Description of the task
Return copies of the lines below that mention "better".

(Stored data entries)
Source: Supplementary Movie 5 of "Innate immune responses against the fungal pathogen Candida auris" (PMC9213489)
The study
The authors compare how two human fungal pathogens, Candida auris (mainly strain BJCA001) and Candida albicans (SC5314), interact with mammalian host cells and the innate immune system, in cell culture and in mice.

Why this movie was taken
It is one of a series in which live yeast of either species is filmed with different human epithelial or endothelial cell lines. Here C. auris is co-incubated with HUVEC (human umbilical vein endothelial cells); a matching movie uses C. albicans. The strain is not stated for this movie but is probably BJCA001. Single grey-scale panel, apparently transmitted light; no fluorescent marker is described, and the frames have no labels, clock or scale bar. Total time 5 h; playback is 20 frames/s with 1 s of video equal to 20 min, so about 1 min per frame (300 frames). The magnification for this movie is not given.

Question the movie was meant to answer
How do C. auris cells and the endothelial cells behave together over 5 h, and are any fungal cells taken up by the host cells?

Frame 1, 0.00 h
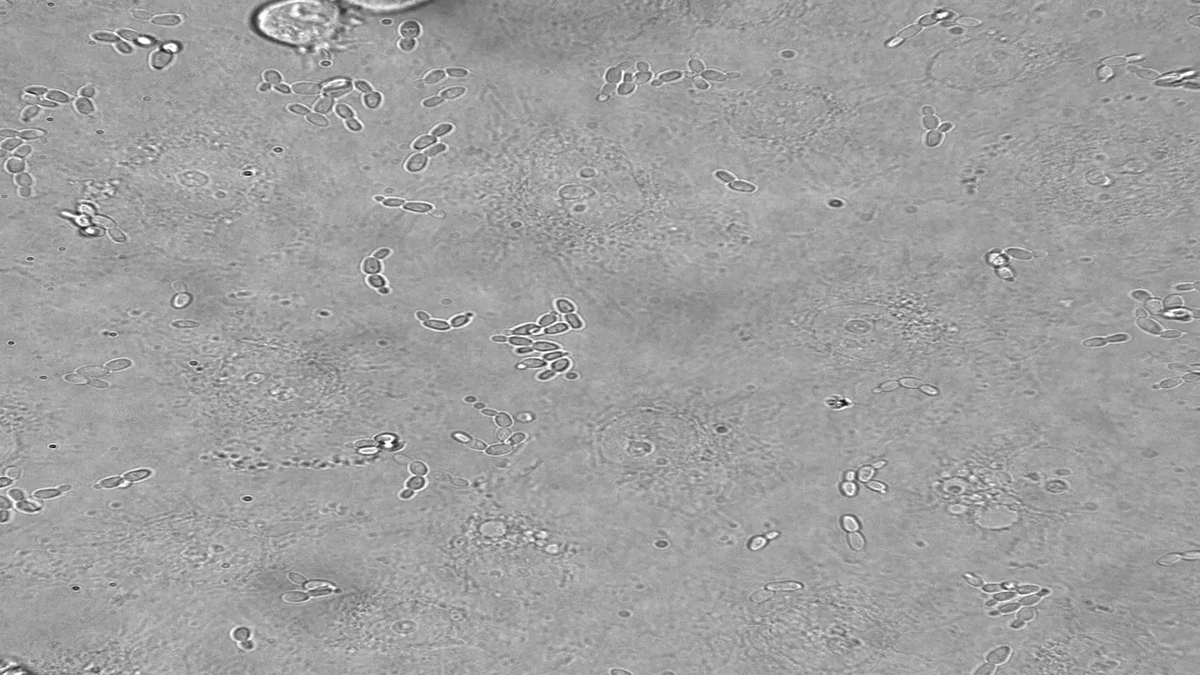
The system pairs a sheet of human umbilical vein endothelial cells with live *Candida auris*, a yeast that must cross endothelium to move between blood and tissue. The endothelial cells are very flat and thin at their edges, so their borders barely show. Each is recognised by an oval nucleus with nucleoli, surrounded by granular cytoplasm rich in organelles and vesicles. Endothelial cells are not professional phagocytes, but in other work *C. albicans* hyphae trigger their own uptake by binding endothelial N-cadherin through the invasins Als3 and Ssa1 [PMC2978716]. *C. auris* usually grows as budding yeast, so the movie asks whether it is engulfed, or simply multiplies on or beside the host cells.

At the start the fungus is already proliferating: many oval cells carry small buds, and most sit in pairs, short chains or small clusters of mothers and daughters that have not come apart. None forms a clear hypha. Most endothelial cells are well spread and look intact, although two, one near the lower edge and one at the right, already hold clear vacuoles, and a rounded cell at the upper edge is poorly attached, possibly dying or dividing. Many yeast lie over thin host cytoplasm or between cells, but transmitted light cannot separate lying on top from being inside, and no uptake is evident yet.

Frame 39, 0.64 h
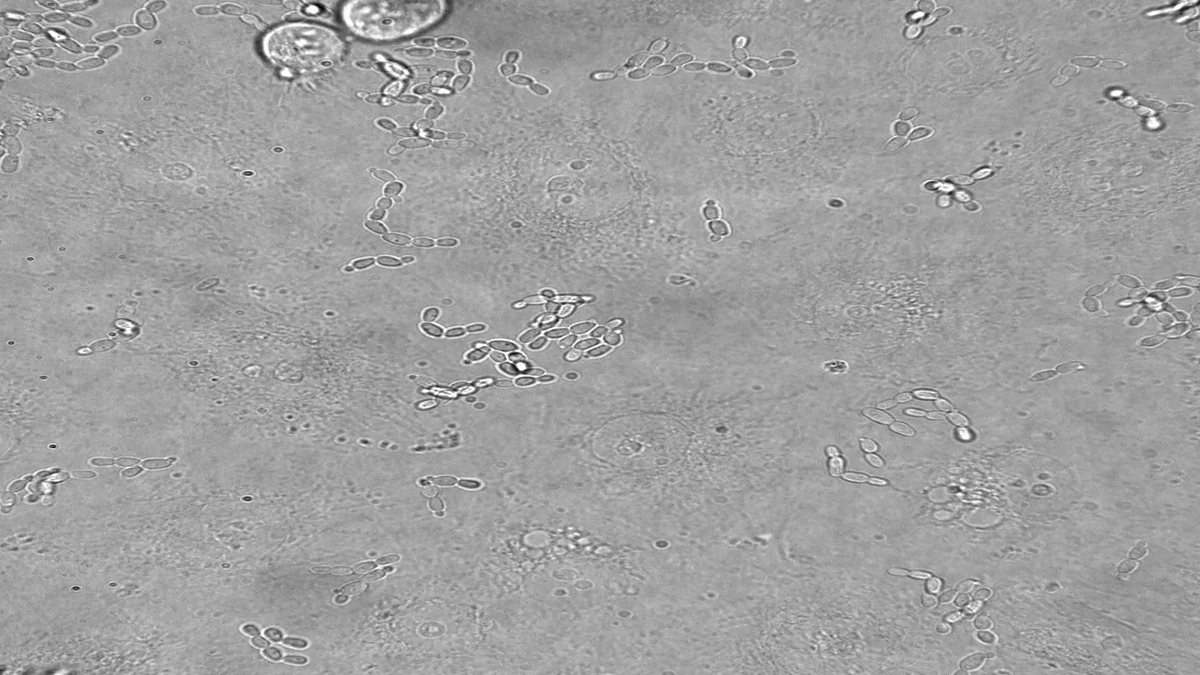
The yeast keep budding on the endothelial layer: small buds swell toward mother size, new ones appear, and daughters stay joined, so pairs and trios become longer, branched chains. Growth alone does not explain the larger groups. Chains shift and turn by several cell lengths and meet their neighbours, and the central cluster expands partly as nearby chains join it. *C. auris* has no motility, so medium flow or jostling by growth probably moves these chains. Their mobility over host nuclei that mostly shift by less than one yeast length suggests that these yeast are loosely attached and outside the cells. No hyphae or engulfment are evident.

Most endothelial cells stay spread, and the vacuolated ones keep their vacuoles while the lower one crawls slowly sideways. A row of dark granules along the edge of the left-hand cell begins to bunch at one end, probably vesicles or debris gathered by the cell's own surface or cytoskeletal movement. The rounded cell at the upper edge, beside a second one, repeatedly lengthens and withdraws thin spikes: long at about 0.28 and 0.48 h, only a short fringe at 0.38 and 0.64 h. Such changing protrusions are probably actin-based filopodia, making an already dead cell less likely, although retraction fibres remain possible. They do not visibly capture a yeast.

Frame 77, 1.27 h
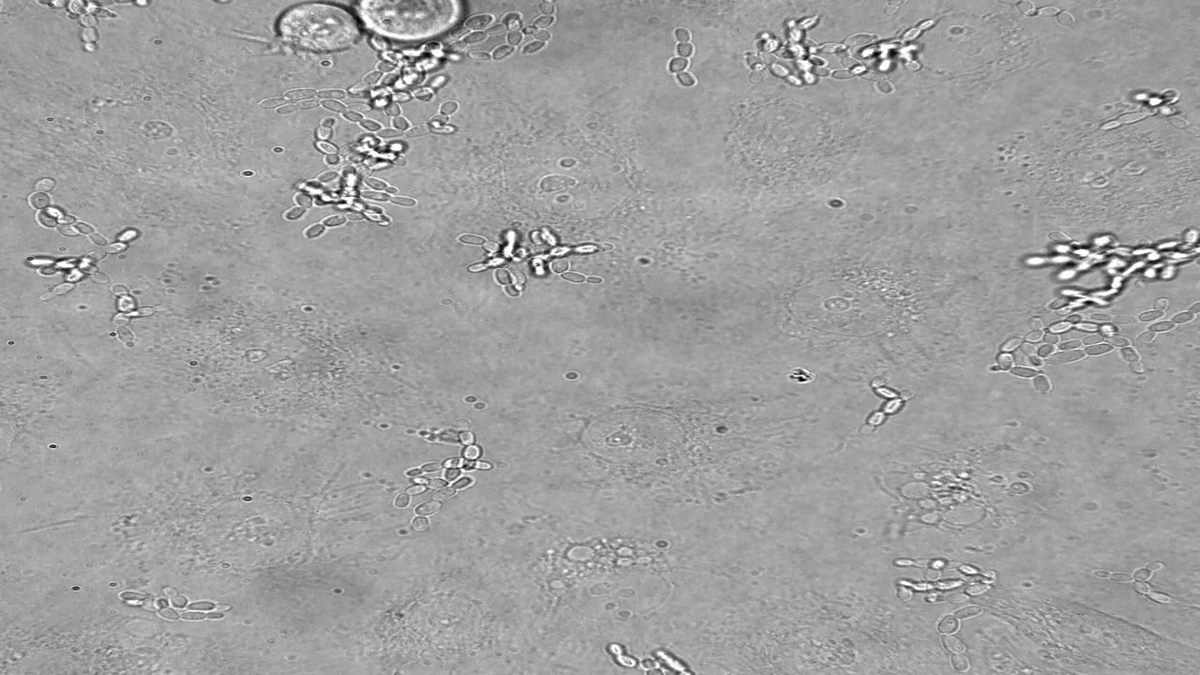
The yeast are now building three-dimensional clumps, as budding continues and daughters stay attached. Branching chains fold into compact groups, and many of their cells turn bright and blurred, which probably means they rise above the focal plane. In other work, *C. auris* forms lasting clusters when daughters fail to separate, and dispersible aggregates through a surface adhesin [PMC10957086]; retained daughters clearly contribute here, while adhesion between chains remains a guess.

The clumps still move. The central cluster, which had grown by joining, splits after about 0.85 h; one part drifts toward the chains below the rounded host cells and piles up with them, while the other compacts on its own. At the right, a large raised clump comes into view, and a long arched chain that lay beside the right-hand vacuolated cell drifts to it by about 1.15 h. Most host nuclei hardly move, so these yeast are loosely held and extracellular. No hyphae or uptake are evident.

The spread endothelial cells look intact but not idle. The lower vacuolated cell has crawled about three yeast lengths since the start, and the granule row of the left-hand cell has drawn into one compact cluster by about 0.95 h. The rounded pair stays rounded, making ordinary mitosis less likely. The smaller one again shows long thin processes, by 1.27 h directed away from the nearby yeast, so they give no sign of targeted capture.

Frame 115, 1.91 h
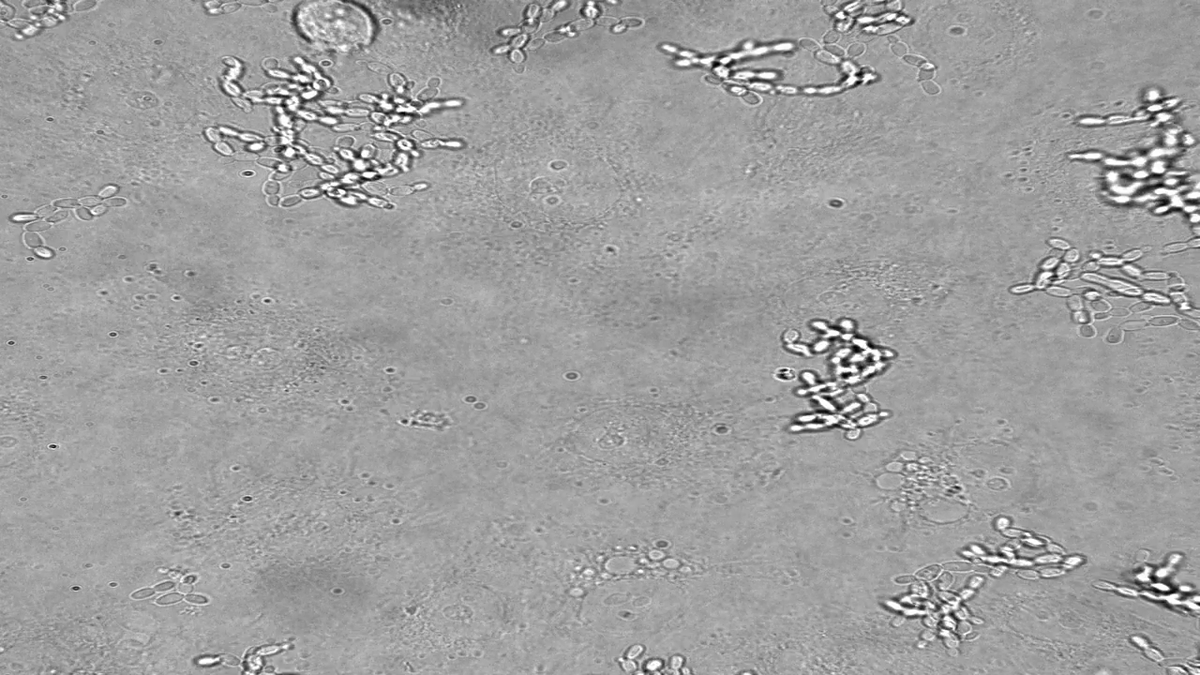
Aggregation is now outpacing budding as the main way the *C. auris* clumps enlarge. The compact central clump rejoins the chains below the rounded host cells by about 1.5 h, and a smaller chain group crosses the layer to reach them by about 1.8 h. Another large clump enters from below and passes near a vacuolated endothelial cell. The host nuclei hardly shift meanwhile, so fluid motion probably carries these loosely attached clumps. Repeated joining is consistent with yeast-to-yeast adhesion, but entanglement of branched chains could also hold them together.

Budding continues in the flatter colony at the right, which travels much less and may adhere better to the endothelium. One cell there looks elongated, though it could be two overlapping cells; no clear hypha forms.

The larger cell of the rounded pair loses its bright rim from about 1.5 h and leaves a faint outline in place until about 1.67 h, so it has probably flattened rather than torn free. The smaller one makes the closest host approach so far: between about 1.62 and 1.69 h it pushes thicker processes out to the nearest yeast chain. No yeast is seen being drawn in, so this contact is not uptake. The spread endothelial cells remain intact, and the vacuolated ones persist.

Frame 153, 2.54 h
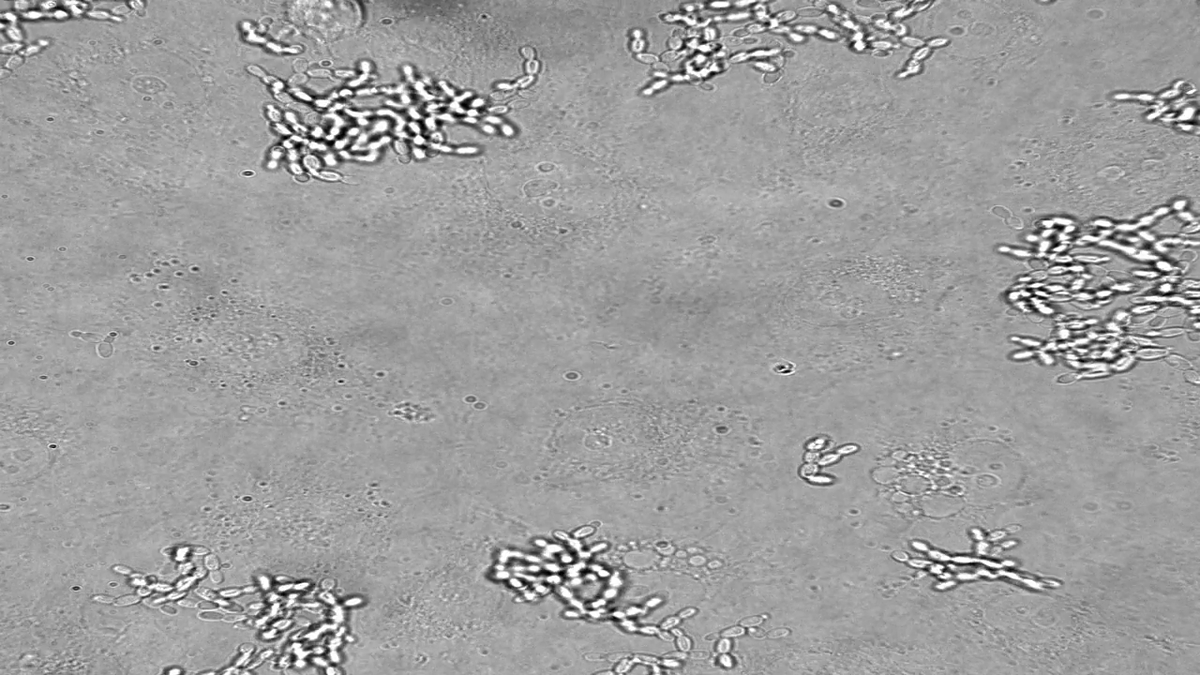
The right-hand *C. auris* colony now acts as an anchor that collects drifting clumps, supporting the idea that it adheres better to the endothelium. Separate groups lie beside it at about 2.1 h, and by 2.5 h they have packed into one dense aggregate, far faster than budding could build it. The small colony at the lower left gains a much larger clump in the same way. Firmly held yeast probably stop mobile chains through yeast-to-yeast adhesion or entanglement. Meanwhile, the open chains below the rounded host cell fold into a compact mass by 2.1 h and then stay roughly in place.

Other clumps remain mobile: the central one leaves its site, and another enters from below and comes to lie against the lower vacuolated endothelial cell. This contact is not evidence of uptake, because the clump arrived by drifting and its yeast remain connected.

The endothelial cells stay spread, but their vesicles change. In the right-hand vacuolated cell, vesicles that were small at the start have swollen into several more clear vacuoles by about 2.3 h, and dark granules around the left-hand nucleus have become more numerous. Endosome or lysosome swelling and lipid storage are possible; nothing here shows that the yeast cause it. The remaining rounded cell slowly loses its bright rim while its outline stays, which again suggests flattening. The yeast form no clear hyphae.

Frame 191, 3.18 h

Answer to this problem
Budding continues in the flatter colony at the right, which travels much less and may adhere better to the endothelium. One cell there looks elongated, though it could be two overlapping cells; no clear hypha forms.
The right-hand *C. auris* colony now acts as an anchor that collects drifting clumps, supporting the idea that it adheres better to the endothelium. Separate groups lie beside it at about 2.1 h, and by 2.5 h they have packed into one dense aggregate, far faster than budding could build it. The small colony at the lower left gains a much larger clump in the same way. Firmly held yeast probably stop mobile chains through yeast-to-yeast adhesion or entanglement. Meanwhile, the open chains below the rounded host cell fold into a compact mass by 2.1 h and then stay roughly in place.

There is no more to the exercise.